Le principe d’égalité d’accès de tous les Rochelais au service public doit être préservé.

L ’expression service public désigne deux éléments différents : une mission, qui est une activité d’intérêt général, et un mode d’organisation consistant, de façon directe ou indirecte, à faire prendre en charge ces activités d’intérêt général par des personnes, soit publiques (État, CDA, établissements publics) soit privées, mais sous le contrôle d’une personne publique.

Le service public apparaît encore aujourd’hui comme une fonction clé de l’administration, c’est-à-dire de l’ensemble des structures publiques ou privées chargées d’accomplir des activités d’intérêt général.

Cependant, comme le mot administration, l’expression service public revêt plusieurs sens. Elle désigne d’une part, une activité ou une mission d’intérêt général sans interruption (ex :  ramassage des ordures de la ville, gestion des infrastructures de réseau d’eau, écoles rochelaises, urgences hospitalières,…) et, d’autre part, l’ensemble des organismes en charge de ces activités d’intérêt général et qui peuvent être aussi bien publics que privés (ex : sociétés d’autoroutes). On passe ainsi « du » service public « aux » services publics.

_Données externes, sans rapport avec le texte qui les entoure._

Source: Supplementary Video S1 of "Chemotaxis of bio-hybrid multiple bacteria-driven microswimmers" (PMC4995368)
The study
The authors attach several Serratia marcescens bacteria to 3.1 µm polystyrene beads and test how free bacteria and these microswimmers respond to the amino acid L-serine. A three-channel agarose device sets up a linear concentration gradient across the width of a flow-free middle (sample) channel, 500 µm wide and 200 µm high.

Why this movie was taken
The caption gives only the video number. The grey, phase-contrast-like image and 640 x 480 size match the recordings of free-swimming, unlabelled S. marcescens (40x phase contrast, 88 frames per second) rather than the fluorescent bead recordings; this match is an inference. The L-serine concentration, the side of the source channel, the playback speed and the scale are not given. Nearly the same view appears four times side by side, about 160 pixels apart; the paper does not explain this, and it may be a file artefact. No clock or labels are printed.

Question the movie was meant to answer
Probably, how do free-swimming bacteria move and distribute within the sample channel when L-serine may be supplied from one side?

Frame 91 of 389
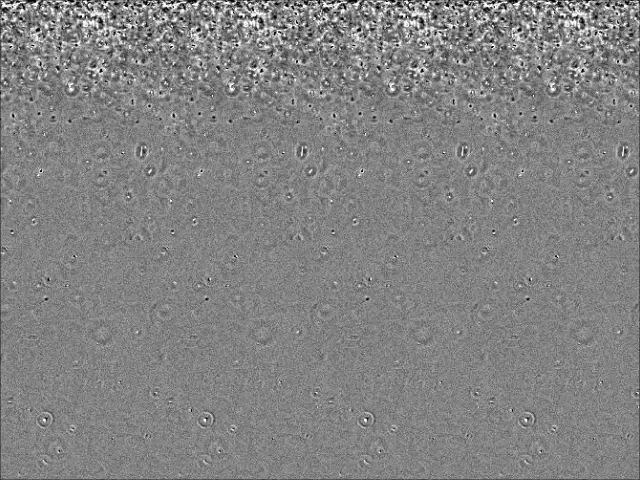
The swimmers are free-swimming bacteria, as the movie's opening title states, and probably *Serratia marcescens*, rod-shaped cells that propel themselves by rotating bundles of flagella. Earlier work describes this species as alternating runs and tumbles much as *E. coli* does, with about 1.3 tumbles per second (PMC4466791). In *E. coli*, motors turning counterclockwise bundle the flagella for a run, and clockwise turning loosens the bundle so that the cell tumbles and reorients. A cell too small to sense a gradient along its own length compares serine over time: serine binding to Tsr-type receptors lowers CheA activity and CheY phosphorylation, postponing tumbles, while receptor methylation resets sensitivity. Runs up the gradient therefore last longer, and the population drifts toward serine. The experiment asks whether that bias redistributes cells across a channel without flow.

The population is strongly uneven from the first picture. Cells crowd into a band along one side of the view, thin out over a short distance, and are sparse across the rest, where single cells appear as small phase-contrast specks or short rods. With no scale given, the view may cover only part of the channel's width. Ringed, blurred cells probably lie above or below focus in the deep channel. The view repeats four times, so this is one population, not four.

Such a band fits chemotactic accumulation near a serine source, but the source side is unknown, and wall trapping, oxygen- or pH-seeking or uneven loading could contribute. One frame cannot show swimming or whether the band is still growing.

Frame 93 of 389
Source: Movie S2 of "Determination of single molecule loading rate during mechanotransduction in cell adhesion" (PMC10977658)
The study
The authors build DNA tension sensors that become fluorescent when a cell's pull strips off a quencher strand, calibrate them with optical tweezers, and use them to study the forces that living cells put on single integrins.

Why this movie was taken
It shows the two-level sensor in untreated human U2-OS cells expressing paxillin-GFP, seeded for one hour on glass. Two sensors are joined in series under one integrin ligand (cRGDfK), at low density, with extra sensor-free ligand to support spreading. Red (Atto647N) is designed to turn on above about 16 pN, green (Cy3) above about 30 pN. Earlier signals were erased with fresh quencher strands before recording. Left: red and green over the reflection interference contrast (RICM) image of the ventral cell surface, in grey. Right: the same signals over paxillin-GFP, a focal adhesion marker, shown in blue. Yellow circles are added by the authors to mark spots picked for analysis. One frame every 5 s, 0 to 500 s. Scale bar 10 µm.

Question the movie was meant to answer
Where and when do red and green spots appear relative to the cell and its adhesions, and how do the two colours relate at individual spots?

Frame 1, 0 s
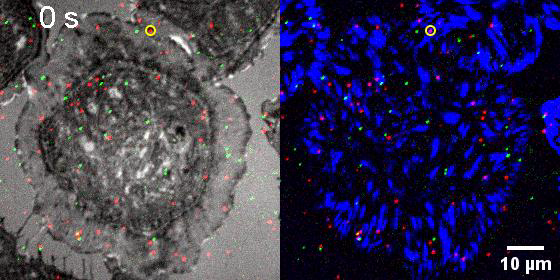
This osteosarcoma cell grips the glass through integrins, which bind cRGDfK outside and connect through talin and other adaptors to actin inside. Actin flow and myosin II normally load these links, and paxillin gathers where integrins cluster. Here some ligands sit on two DNA force gauges in series, each a duplex whose quencher strand is stripped off above a set force (PMC11950791). One integrin's rising pull should therefore light Atto647N above about 16 pN and then Cy3 above about 30 pN, and the delay between the two would show how fast that integrin is loaded.

The cell is already well spread after its hour on glass. A broad, thin lamella surrounds the cell body, and neighbours touch its edges. Paxillin marks many mature-looking, elongated adhesions, roughly radial near the margin and shorter and less ordered under the body, as expected if actin pulls inward.

Sparse Atto647N and Cy3 spots lie in the lamella and under the body, some on paxillin and others beside it. The circled Atto647N spot lies in the lamella over paxillin signal, with no clear Cy3, consistent with a pull between the thresholds. However, spots also dot cell-free glass, so some are probably defective or incompletely erased sensors. Lone Cy3 spots likewise suggest missing or bleached Atto647N. One frame cannot date any opening.

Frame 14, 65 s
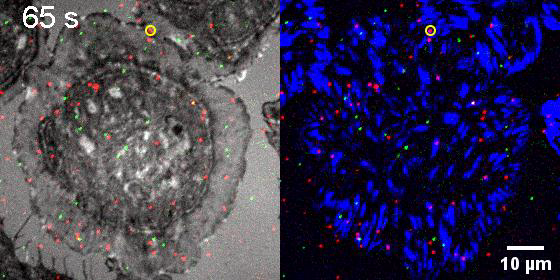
A single integrin in the lamella probably had its load raised past the second threshold. The circled spot, which showed only Atto647N at the start, gained Cy3 by 10 s, still over paxillin. Atto647N was already on, so the full 16-to-30 pN delay is unknown. Cy3 then disappeared between 30 and 45 s while Atto647N stayed. A stripped sensor should keep shining after force drops, so this loss more likely means Cy3 bleaching or quencher rebinding than relaxation.

A second Atto647N spot, on an adhesion near the edge of the cell body, also gained Cy3 by 45 s and kept it to 65 s, the order expected for two gauges in series. Elsewhere new Atto647N spots appeared without Cy3, including a persistent bright one close to others under the body by 30 s. Those integrins may have let go or stalled below 30 pN.

The paxillin pattern barely rearranged, so these load steps occurred within established adhesions, probably driven by actin flow and myosin. Many lone Cy3 spots came and went, remaining unreliable as force reports.

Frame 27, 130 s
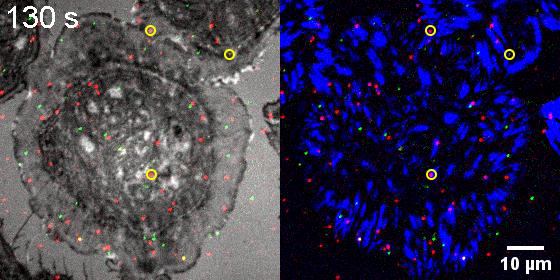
Individual integrins are still being loaded one at a time within stable adhesions. One sensor on an outer lamellar adhesion, which had shown only Atto647N since recording began, lit Cy3 at 80 s and kept both signals to 130 s. If this is one integrin pulling once, its load spent at least about 75 s between 16 and 30 pN, below roughly 0.2 pN/s. It could instead have paused, or a first integrin could have opened the weaker gauge and let go, leaving a later pull to open the stronger one.

Under the cell body, a newly circled sensor on a small paxillin patch lit Atto647N at 115 s. It shows no clear Cy3 by 130 s, so that integrin has probably passed 16 pN but not 30 pN. Adhesions beneath the body therefore seem to bear load too. A third mark, under the neighbouring cell, holds only a faint, diffuse signal that cannot be read as a force step.

The first circled integrin's sensor kept Atto647N without a lasting return of Cy3, so its force can no longer be read. Paxillin barely rearranged, suggesting that single links load while the larger adhesion persists.

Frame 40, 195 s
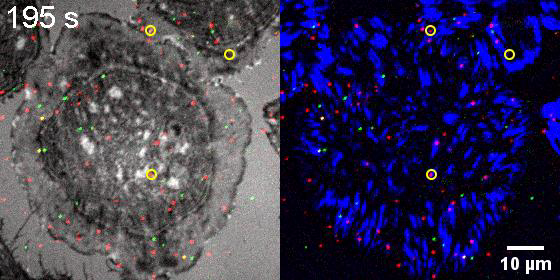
The integrin under the cell body now gives the first loading history with both steps seen. Its sensor, on a small paxillin patch, lit Atto647N at 115 s and Cy3 at 140 s, so its load probably took 20 to 30 s to climb from 16 to 30 pN. That implies roughly 0.5 to 0.7 pN/s, at the slow end of the 0.5 to 4 pN/s reported with such paired sensors (PMC11950791) and compatible with pulling by actin flow and myosin. Cy3 was gone from 165 s while Atto647N stayed, which again suggests bleaching or requenching rather than unloading.

Two sensors on one flank, at the edge of the cell body and in the nearby lamella, had long shown Atto647N alone and gained Cy3 at 175 and 190 s, keeping it to 195 s. Their integrins were either loaded very slowly or pulled again later. New Atto647N spots on or beside lamellar adhesions, including one lit at 185 s near a large adhesion, still lack Cy3, so those integrins may still be loading or may have let go. Paxillin barely rearranged, so load continues to rise link by link within lasting adhesions.

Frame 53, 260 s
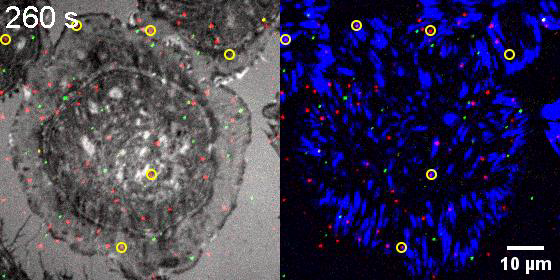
Integrins in the same cell now follow different loading courses, some fast. At the outer lamellar margin, one integrin's sensor lit Atto647N at 230 s and clear Cy3 at 240 s, so its load climbed from 16 to 30 pN in 5 to 15 s, roughly 0.9 to 2.8 pN/s. Near a large lamellar adhesion, the sensor that lit Atto647N at 185 s gained Cy3 at 200 s, about 0.7 to 1.4 pN/s; its Cy3 was lost at 225 s while Atto647N remained, favouring bleaching or requenching over unloading. An uncircled sensor under the upper neighbour did the same between 220 and 235 s, so this pace is not peculiar to one cell.

On the opposite lamella, a sensor beside a paxillin patch opened to Atto647N at 215 s but shows no clear Cy3 by 260 s. That integrin is either loading below about 0.3 pN/s or, just as likely, has released its ligand; a dark Cy3 is also possible. Another neighbour's newly marked sensor holds only Atto647N from 240 s.

Paxillin stays largely in place while RICM patches under the body rearrange, so the ventral membrane shifts height without visibly dismantling adhesions.

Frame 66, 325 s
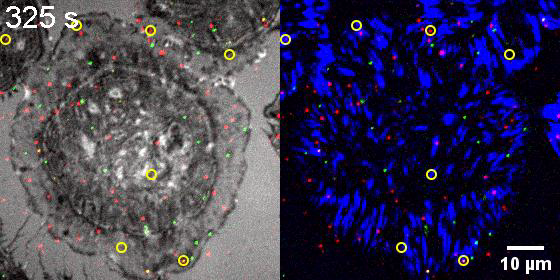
Several integrins were loaded past both thresholds, all at a slow pace. A newly circled sensor on an outer lamellar adhesion lit Atto647N at 265 s and Cy3 at 295 s, a 25 to 35 s climb or roughly 0.4 to 0.6 pN/s, and kept both to 325 s apart from a brief Cy3 dropout. Under the neighbour, the circled sensor that lit Atto647N at 240 s gained Cy3 at 275 s, about 0.35 to 0.5 pN/s, then lost Cy3 at 305 s. An uncircled sensor at the tip of the lamella also took about 30 s, from 290 to 320 s. These overlap or lie just below the rate under the cell body, so lamella and body can both apply slow loading, probably through actin flow and myosin.

Another lamellar adhesion gained a bright Atto647N spot at 295 s, still without clear Cy3. That integrin may be loading or may have let go.

The earlier sensors on the opposite lamella and under the body lost Atto647N at 265 and 300 s, while the body sensor's paxillin patch remained, so bleaching or requenching is likelier than adhesion loss. Paxillin barely rearranged, but the lamella facing open glass began to darken in RICM, probably settling closer to the glass.

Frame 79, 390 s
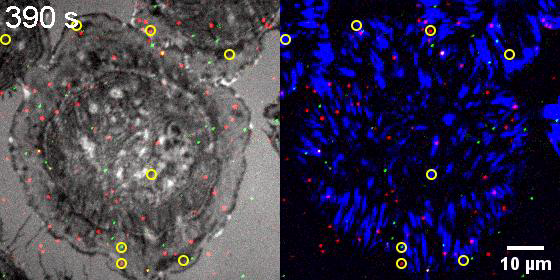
Integrins are still being loaded independently, at rates that differ several-fold. The bright sensor on a lamellar adhesion, which lit Atto647N at 295 s, gained Cy3 at 345 s and kept both to 390 s, so its load took about 50 s to climb from 16 to 30 pN, roughly 0.25 to 0.3 pN/s. Atto647N alone was therefore not proof of release; this integrin was probably still loading.

At the outer lamellar margin, away from bright paxillin, a newly circled sensor lit Atto647N at 340 s and Cy3 at 360 s, about 0.6 to 0.9 pN/s. Its Cy3 faded by 380 s while Atto647N stayed. Clear paxillin signal is thus not required for an integrin to be loaded past 30 pN here.

The circled sensor opened earlier on an outer adhesion lost both signals by 350 s while its paxillin stayed, again favouring bleaching or requenching. At 385 to 390 s, Cy3 appeared exactly where an older circled sensor had lost Atto647N at 265 s. That could be the same sensor's second gauge opening very late, but lone Cy3 spots also appear on cell-free glass, so it remains ambiguous. The lamella facing open glass keeps darkening in RICM.

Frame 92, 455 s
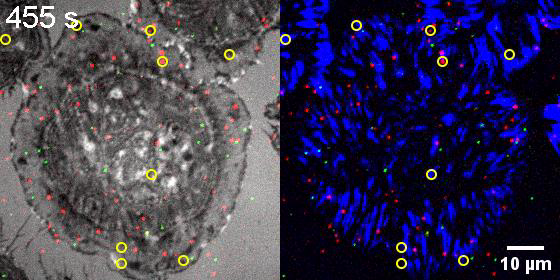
Integrins near this cell's border with its upper neighbour are still taking up load one at a time. A newly circled sensor in the lamella lit Atto647N at 440 s, about 2 µm from the sensor that carried both signals. Cy3 flashed there in a single frame at 450 s and was dark again at 455 s. If that flash was the second gauge opening, the load climbed from 16 to 30 pN in 5 to 15 s, roughly 0.9 to 2.8 pN/s, and the dye then blinked off; one frame cannot settle it. Another integrin in the same lamella opened its sensor to Atto647N by 410 s and has held it without Cy3, implying loading below about 0.3 pN/s, release, or a dark Cy3.

The two-signal sensor lost Cy3 at 445 s. A sensor on the opposite lamella instead lost Atto647N at 405 s and kept Cy3. Either dye can therefore disappear first, probably by bleaching or requenching, so some lone Cy3 spots are old, fully opened sensors.

Paxillin stays largely in place over this minute, while RICM brightening along the neighbour's margin suggests its membrane is lifting there.

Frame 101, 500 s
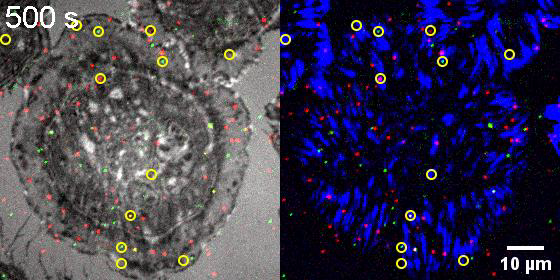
Integrins across this cell are now loading at visibly different rates. At the end of an adhesion near the upper margin, a newly circled sensor lit Atto647N at 460 s and Cy3 already at 465 s, so its load climbed from 16 to 30 pN in under 10 s, above about 1.4 pN/s. Under the lower cell body, another lit Atto647N at 485 s and Cy3 at 495 s, roughly 0.9 to 2.8 pN/s. A bright sensor on paxillin nearer the upper cell body has held only Atto647N since 460 s, so that integrin is loading below about 0.35 pN/s, has let go, or carries a dark Cy3.

By the upper neighbour, the sensor that flashed Cy3 at 450 s lost Atto647N at 465 s, then showed steady Cy3 from 485 s. Its integrin has therefore probably passed 30 pN, though whether at 450 or 485 s is unclear. The adjacent sensor regained Cy3 from 465 s, with later dropouts, so its earlier loss was probably blinking or transient requenching, not permanent bleaching.

Paxillin changes little within this interval, but only about half of the brightest adhesion area still overlaps that at 0 s. Adhesions have thus slowly shifted or turned over, more slowly than single links load.

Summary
U2-OS integrins bind cRGDfK outside and connect to actin inside, so actin flow and myosin II, neither imaged here, probably supply the pull. As one integrin's load rises, its sensor should light Atto647N above about 16 pN and then Cy3 above about 30 pN.

The cell was already spread at 0 s. Its paxillin-marked adhesions barely changed from minute to minute, but by the end only about half of the brightest paxillin area overlapped that at the start. Single integrins loaded one at a time, within or beside these adhesions. In seven circled sensors with both steps clearly seen, Cy3 followed Atto647N by 5 to 35 s, roughly 0.4 to 2.8 pN/s: under the body 115/140 s and 485/495 s; in the lamella 230/240, 265/295, 340/360 and 460/465 s; under a neighbour 240/275 s. One uncircled lamellar sensor took 50 s (295/345 s). This roughly matches 0.5 to 4 pN/s reported with such paired sensors (PMC11950791). Fast and slow climbs occurred at different times and places, with no clear trend. Other sensors held only Atto647N, through slower loading, ligand release or a dark Cy3. Later losses of either dye probably reflect bleaching, blinking or requenching, so they do not time unloading.

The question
The movie answers this partly. Spots appear throughout, in the lamella and under the cell body, some on paxillin and others beside it; nine of 23 new Atto647N spots fell on the brightest quarter of paxillin, too few to show enrichment. Spots on cell-free glass, in places as dense as under the cell, show a background of false signals, so location alone does not prove force. Where both openings were seen in separate frames, Atto647N came before Cy3, as expected for two gauges in series. Away from the circles, however, 34 of 38 new Cy3 spots under the cell arose without Atto647N, and the four that had it are near the number expected by chance, so most lone Cy3 spots are ambiguous. The authors circled sites that show both signals, so neither the fraction reaching 30 pN nor the typical rate can be judged here.

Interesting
First, adhesions under the cell body seem to load integrins past 30 pN, as marginal ones do (115-140 and 485-495 s). Central patches may therefore be under active tension. I am moderately sure, with few events. Mapping all two-step openings by position, with labelled actin and with myosin inhibited, would test this.

Second, the lamella facing open glass darkens in RICM from about 300 s, and the lower lamella more gradually, while bare glass and the remaining lamella hold steady. A bright arc between cell body and lamella also becomes clearer by 260 s. The ventral membrane may be settling outside the arc and rising along it, perhaps beside a contractile actin arc. The changes are real, but RICM contrast is not a simple height scale and the cause is a guess. Multi-wavelength RICM with live actin would help.

Third, the bright RICM slit between this lamella and its upper neighbour at 0 s has shrunk by 130 s, while the neighbour's margin is bright again at 500 s. Neighbours may exchange substrate contact at their border. I have low confidence; labelling each membrane separately would show which cell moves.

Actuellement, on observe une baisse des dotations, besoin de modernisation et d’optimisation du service public. La ville de La Rochelle et la CDA mettent en place des réformes qui vont définitivement marquer son fonctionnement.

Compte tenu de la diminution des dotations, et des problèmes démographiques il va nous falloir une adaptation de nos services publics pour y trouver de la réactivité, et de l’efficience.

Pour ce qui nous concerne, nous pensons qu’il est nécessaire de muscler le service public dans un contexte qui a substantiellement changé sur le plan économique mais aussi le plan sociétal. Nous préférons positiver le retrait de l’Etat pour sauver notre service public local. Nous comptons moderniser les processus, et réorganiser les services surtout en cas de départs à la retraite.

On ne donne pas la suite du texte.